[Dataset records]
----

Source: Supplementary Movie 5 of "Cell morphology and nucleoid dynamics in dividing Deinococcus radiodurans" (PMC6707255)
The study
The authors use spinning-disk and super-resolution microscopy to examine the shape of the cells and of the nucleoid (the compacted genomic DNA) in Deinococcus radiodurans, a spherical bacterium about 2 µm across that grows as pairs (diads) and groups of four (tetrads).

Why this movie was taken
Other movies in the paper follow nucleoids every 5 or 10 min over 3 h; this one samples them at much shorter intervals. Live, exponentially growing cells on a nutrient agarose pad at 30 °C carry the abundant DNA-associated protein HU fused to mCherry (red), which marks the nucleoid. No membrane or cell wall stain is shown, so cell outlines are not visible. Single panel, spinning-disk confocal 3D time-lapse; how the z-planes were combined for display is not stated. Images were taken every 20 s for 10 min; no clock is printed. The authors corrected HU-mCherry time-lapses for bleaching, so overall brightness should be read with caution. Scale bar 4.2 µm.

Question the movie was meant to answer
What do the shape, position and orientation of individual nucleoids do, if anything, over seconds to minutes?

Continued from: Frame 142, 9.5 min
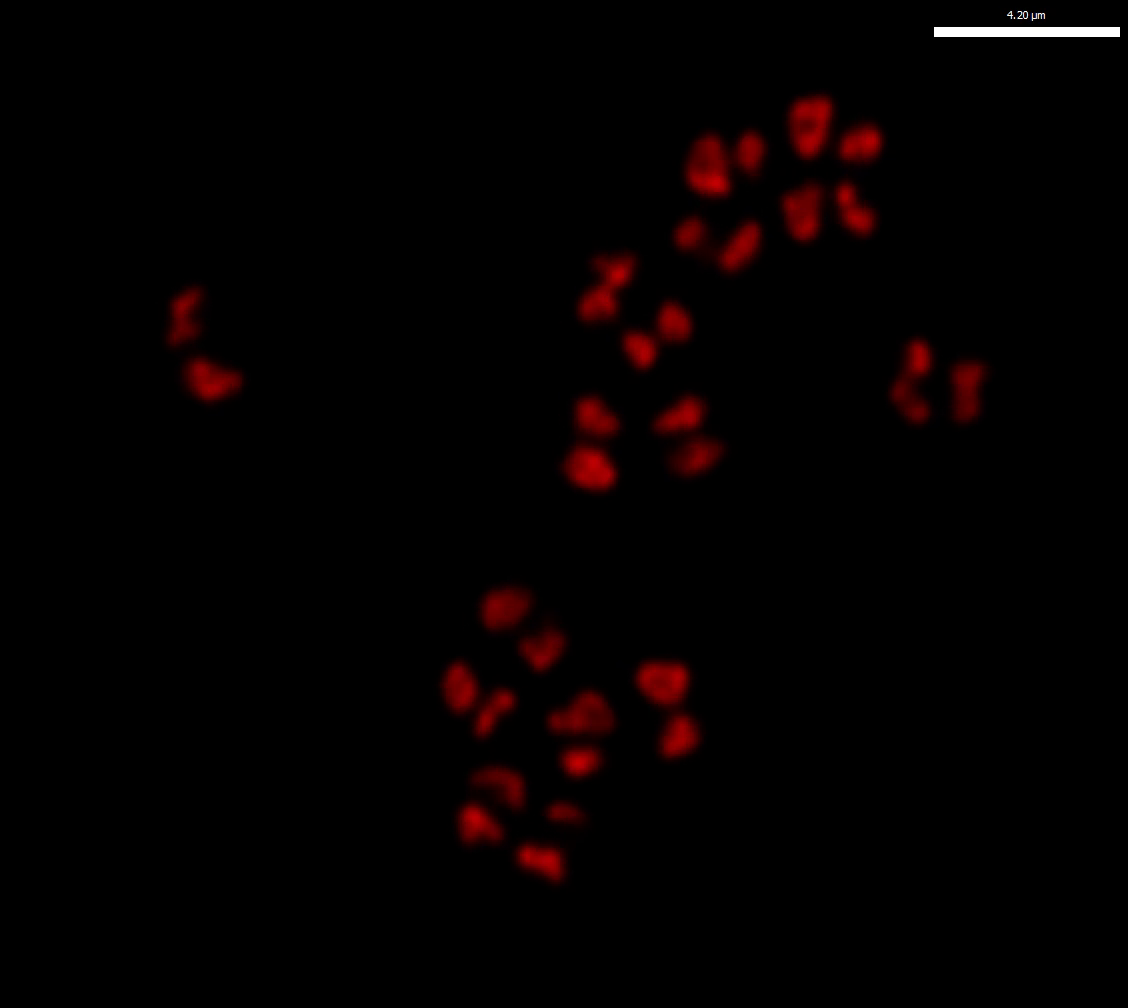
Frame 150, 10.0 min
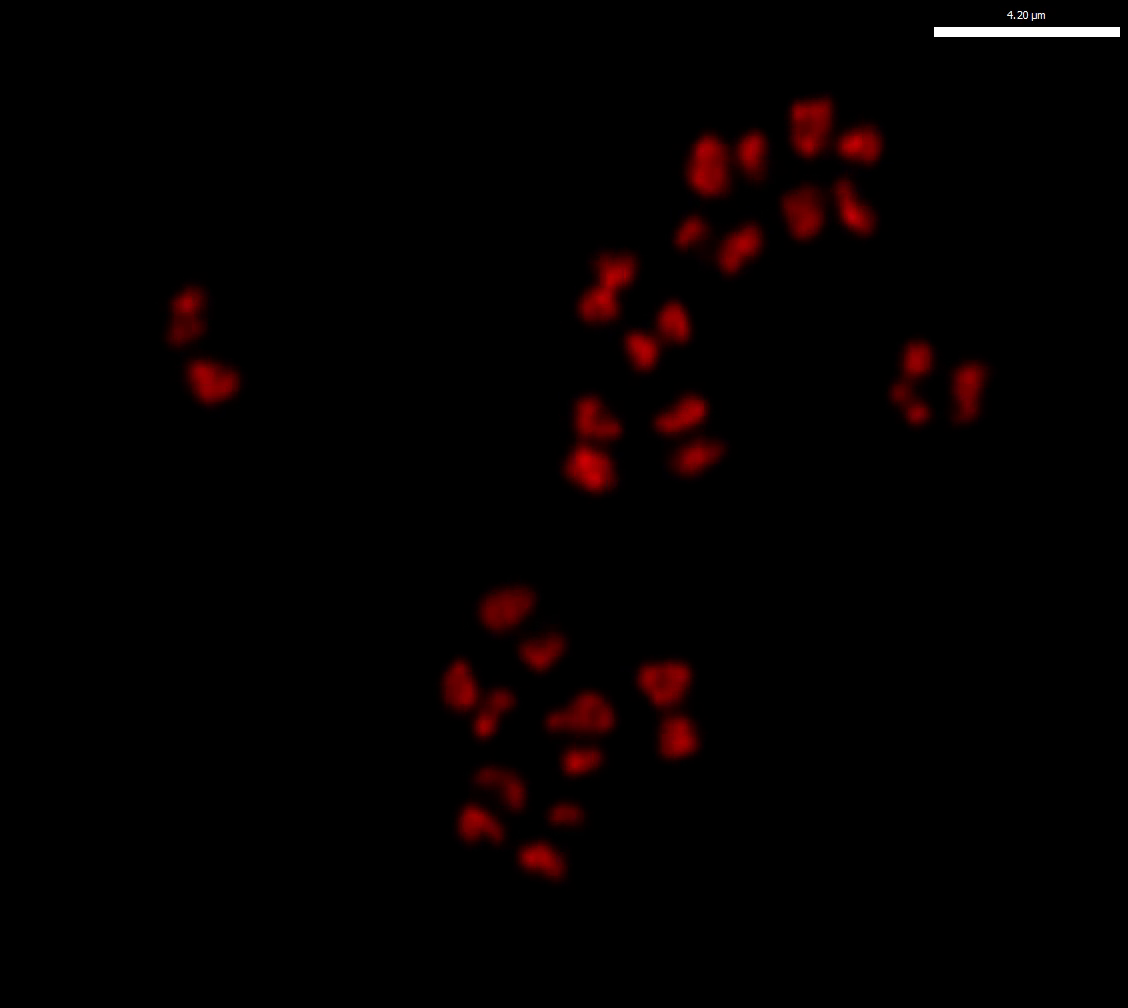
The nucleoids are still refolding at the last time point, and a single step between images, half a minute or less, is enough to open or close a gap. In the upper right tetrad, the L-shaped nucleoid that had pinched into two lobes is continuous again along the same axis. In the lower group a bent rod, already thinned at its middle at 9.5 min, loses signal in one half and looks two-lobed, as it did briefly at 0.5 and 1.6 min. In the upper tetrad the large nucleoid's dim centre fills in, though depth may account for this.

The sinuous nucleoid of the right-hand diad shows its weakest link yet to the upper lobe, about a third of the fainter mass's peak HU signal, and the two beads already forming in its crescent become more distinct. Three masses are hard to fit to a simple two-way segregation, so uneven DNA packing or HU signal is more likely, though slow separation beneath these fluctuations remains possible. The central waisted pair ends as it began, joined.

Nucleoid centres have stayed within about 0.1 µm of their average positions once movement shared by the whole field is removed. The compacted genome is therefore mobile inside its cell, which probably helps keep DNA accessible to replication and transcription.

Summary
In *Deinococcus radiodurans*, several genome copies are packed without an envelope into a compact mass, organised by supercoiling and proteins such as HU. HU-mCherry shows this mass to be mobile. At 0 min the nucleoids appear as rings, arches, rods and lumps among their sisters in diads and tetrads. Within 1.6 min their arms open, fill or fade, and by 3.3–4.4 min near-rings fill in or open into arches. Part of this is not refolding: at 3.3, 4.4, 6.1 and 7.8 min many nucleoids gain or lose signal together, in opposite directions in different cells, as if the imaged depth had shifted. The apparent shrinking and recovery of the lowest tetrad's arch and bar follows that shared change. Images at similar depth still diverge with time, so real reshaping remains. The L-shaped nucleoid of the upper right tetrad pinches at 8.9–9.5 min and is continuous again at 10.0 min, and a bent rod in the lower group pinches repeatedly. In the right-hand diad, a sinuous nucleoid nearly parts by 7.2–7.8 min, partly rejoins by 8.9 min, and shows three masses at 10.0 min. Thermal motion and ATP-driven DNA activity probably drive the fluctuations; in *E. coli*, chromosomal loci lose much of their motion without ATP (PMC6200837). Cell geometry and cycle stage probably set the slower layout. Completed segregation is not established in any cell.

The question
Individual nucleoids change shape between successive images, over tens of seconds to minutes. Their centres stay within about 0.1 µm of their average positions once shared movement is removed. The most elongated nucleoids keep their axes within about 10° throughout; a few less elongated ones, such as the lowest tetrad's arch, turn by 15–20°, which reshaping alone could produce. The movie answers clearly for shape, and partly for position and orientation. Without walls, position within each cell cannot be measured, and rounded nucleoids could rotate unnoticed. Changes in sampled depth mimic some refolding, and the movie does not identify the driving force. Timing is uncertain: 19 distinct images span 10 min by the labels but 6 min at the stated 20 s interval, so rates could be up to about 1.7 times faster.

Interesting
First, the right-hand diad's sinuous nucleoid nearly separates, partly rejoins and thins again (7.2–10.0 min). Its link never falls below about a third of the fainter mass's peak HU signal, whereas the gap between the two sister cells stays at or below 5%. Segregating copies may remain linked by thin DNA, HU may be unevenly distributed, or optical blur may fill a narrow gap. A DNA dye with HU, labelled *ori* and *ter* loci, and longer tracking would test this.

Second, the central group's waisted pair stays in contact throughout although each lobe reshapes, and its junction looks thicker or thinner partly with depth. It could be one segregating nucleoid, DNA crossing a closing septum, or neighbours overlapping in projection; the four-part layout slightly favours two neighbouring cells. In the paper's 3 h movie of the same marker, paired lobes stay close or bridged for more than an hour before they are clearly apart, so ten minutes of contact does not distinguish these. A membrane stain and full z-stacks would decide.

Third, nucleoids in the same tetrad change brightness in opposite directions in the same image, which suggests that sisters lie at different heights and that each image samples them differently. The lowest tetrad's bar also ends about 30% fainter relative to the field than it began. Compaction, bleaching differences or slow drift in depth could each explain this. Volumetric imaging with a fixed reference bead would separate them; comparing cycle stages, and transcription inhibition, could then reveal what controls compaction.

----

EXERCISE. Return the lines of the data above in full and exactly, with no pictures.

ANSWER FOR THE TASK.
Source: Supplementary Movie 5 of "Cell morphology and nucleoid dynamics in dividing Deinococcus radiodurans" (PMC6707255)
The study
The authors use spinning-disk and super-resolution microscopy to examine the shape of the cells and of the nucleoid (the compacted genomic DNA) in Deinococcus radiodurans, a spherical bacterium about 2 µm across that grows as pairs (diads) and groups of four (tetrads).

Why this movie was taken
Other movies in the paper follow nucleoids every 5 or 10 min over 3 h; this one samples them at much shorter intervals. Live, exponentially growing cells on a nutrient agarose pad at 30 °C carry the abundant DNA-associated protein HU fused to mCherry (red), which marks the nucleoid. No membrane or cell wall stain is shown, so cell outlines are not visible. Single panel, spinning-disk confocal 3D time-lapse; how the z-planes were combined for display is not stated. Images were taken every 20 s for 10 min; no clock is printed. The authors corrected HU-mCherry time-lapses for bleaching, so overall brightness should be read with caution. Scale bar 4.2 µm.

Question the movie was meant to answer
What do the shape, position and orientation of individual nucleoids do, if anything, over seconds to minutes?

Continued from: Frame 142, 9.5 min
Frame 150, 10.0 min
The nucleoids are still refolding at the last time point, and a single step between images, half a minute or less, is enough to open or close a gap. In the upper right tetrad, the L-shaped nucleoid that had pinched into two lobes is continuous again along the same axis. In the lower group a bent rod, already thinned at its middle at 9.5 min, loses signal in one half and looks two-lobed, as it did briefly at 0.5 and 1.6 min. In the upper tetrad the large nucleoid's dim centre fills in, though depth may account for this.

The sinuous nucleoid of the right-hand diad shows its weakest link yet to the upper lobe, about a third of the fainter mass's peak HU signal, and the two beads already forming in its crescent become more distinct. Three masses are hard to fit to a simple two-way segregation, so uneven DNA packing or HU signal is more likely, though slow separation beneath these fluctuations remains possible. The central waisted pair ends as it began, joined.

Nucleoid centres have stayed within about 0.1 µm of their average positions once movement shared by the whole field is removed. The compacted genome is therefore mobile inside its cell, which probably helps keep DNA accessible to replication and transcription.

Summary
In *Deinococcus radiodurans*, several genome copies are packed without an envelope into a compact mass, organised by supercoiling and proteins such as HU. HU-mCherry shows this mass to be mobile. At 0 min the nucleoids appear as rings, arches, rods and lumps among their sisters in diads and tetrads. Within 1.6 min their arms open, fill or fade, and by 3.3–4.4 min near-rings fill in or open into arches. Part of this is not refolding: at 3.3, 4.4, 6.1 and 7.8 min many nucleoids gain or lose signal together, in opposite directions in different cells, as if the imaged depth had shifted. The apparent shrinking and recovery of the lowest tetrad's arch and bar follows that shared change. Images at similar depth still diverge with time, so real reshaping remains. The L-shaped nucleoid of the upper right tetrad pinches at 8.9–9.5 min and is continuous again at 10.0 min, and a bent rod in the lower group pinches repeatedly. In the right-hand diad, a sinuous nucleoid nearly parts by 7.2–7.8 min, partly rejoins by 8.9 min, and shows three masses at 10.0 min. Thermal motion and ATP-driven DNA activity probably drive the fluctuations; in *E. coli*, chromosomal loci lose much of their motion without ATP (PMC6200837). Cell geometry and cycle stage probably set the slower layout. Completed segregation is not established in any cell.

The question
Individual nucleoids change shape between successive images, over tens of seconds to minutes. Their centres stay within about 0.1 µm of their average positions once shared movement is removed. The most elongated nucleoids keep their axes within about 10° throughout; a few less elongated ones, such as the lowest tetrad's arch, turn by 15–20°, which reshaping alone could produce. The movie answers clearly for shape, and partly for position and orientation. Without walls, position within each cell cannot be measured, and rounded nucleoids could rotate unnoticed. Changes in sampled depth mimic some refolding, and the movie does not identify the driving force. Timing is uncertain: 19 distinct images span 10 min by the labels but 6 min at the stated 20 s interval, so rates could be up to about 1.7 times faster.

Interesting
First, the right-hand diad's sinuous nucleoid nearly separates, partly rejoins and thins again (7.2–10.0 min). Its link never falls below about a third of the fainter mass's peak HU signal, whereas the gap between the two sister cells stays at or below 5%. Segregating copies may remain linked by thin DNA, HU may be unevenly distributed, or optical blur may fill a narrow gap. A DNA dye with HU, labelled *ori* and *ter* loci, and longer tracking would test this.

Second, the central group's waisted pair stays in contact throughout although each lobe reshapes, and its junction looks thicker or thinner partly with depth. It could be one segregating nucleoid, DNA crossing a closing septum, or neighbours overlapping in projection; the four-part layout slightly favours two neighbouring cells. In the paper's 3 h movie of the same marker, paired lobes stay close or bridged for more than an hour before they are clearly apart, so ten minutes of contact does not distinguish these. A membrane stain and full z-stacks would decide.

Third, nucleoids in the same tetrad change brightness in opposite directions in the same image, which suggests that sisters lie at different heights and that each image samples them differently. The lowest tetrad's bar also ends about 30% fainter relative to the field than it began. Compaction, bleaching differences or slow drift in depth could each explain this. Volumetric imaging with a fixed reference bead would separate them; comparing cycle stages, and transcription inhibition, could then reveal what controls compaction.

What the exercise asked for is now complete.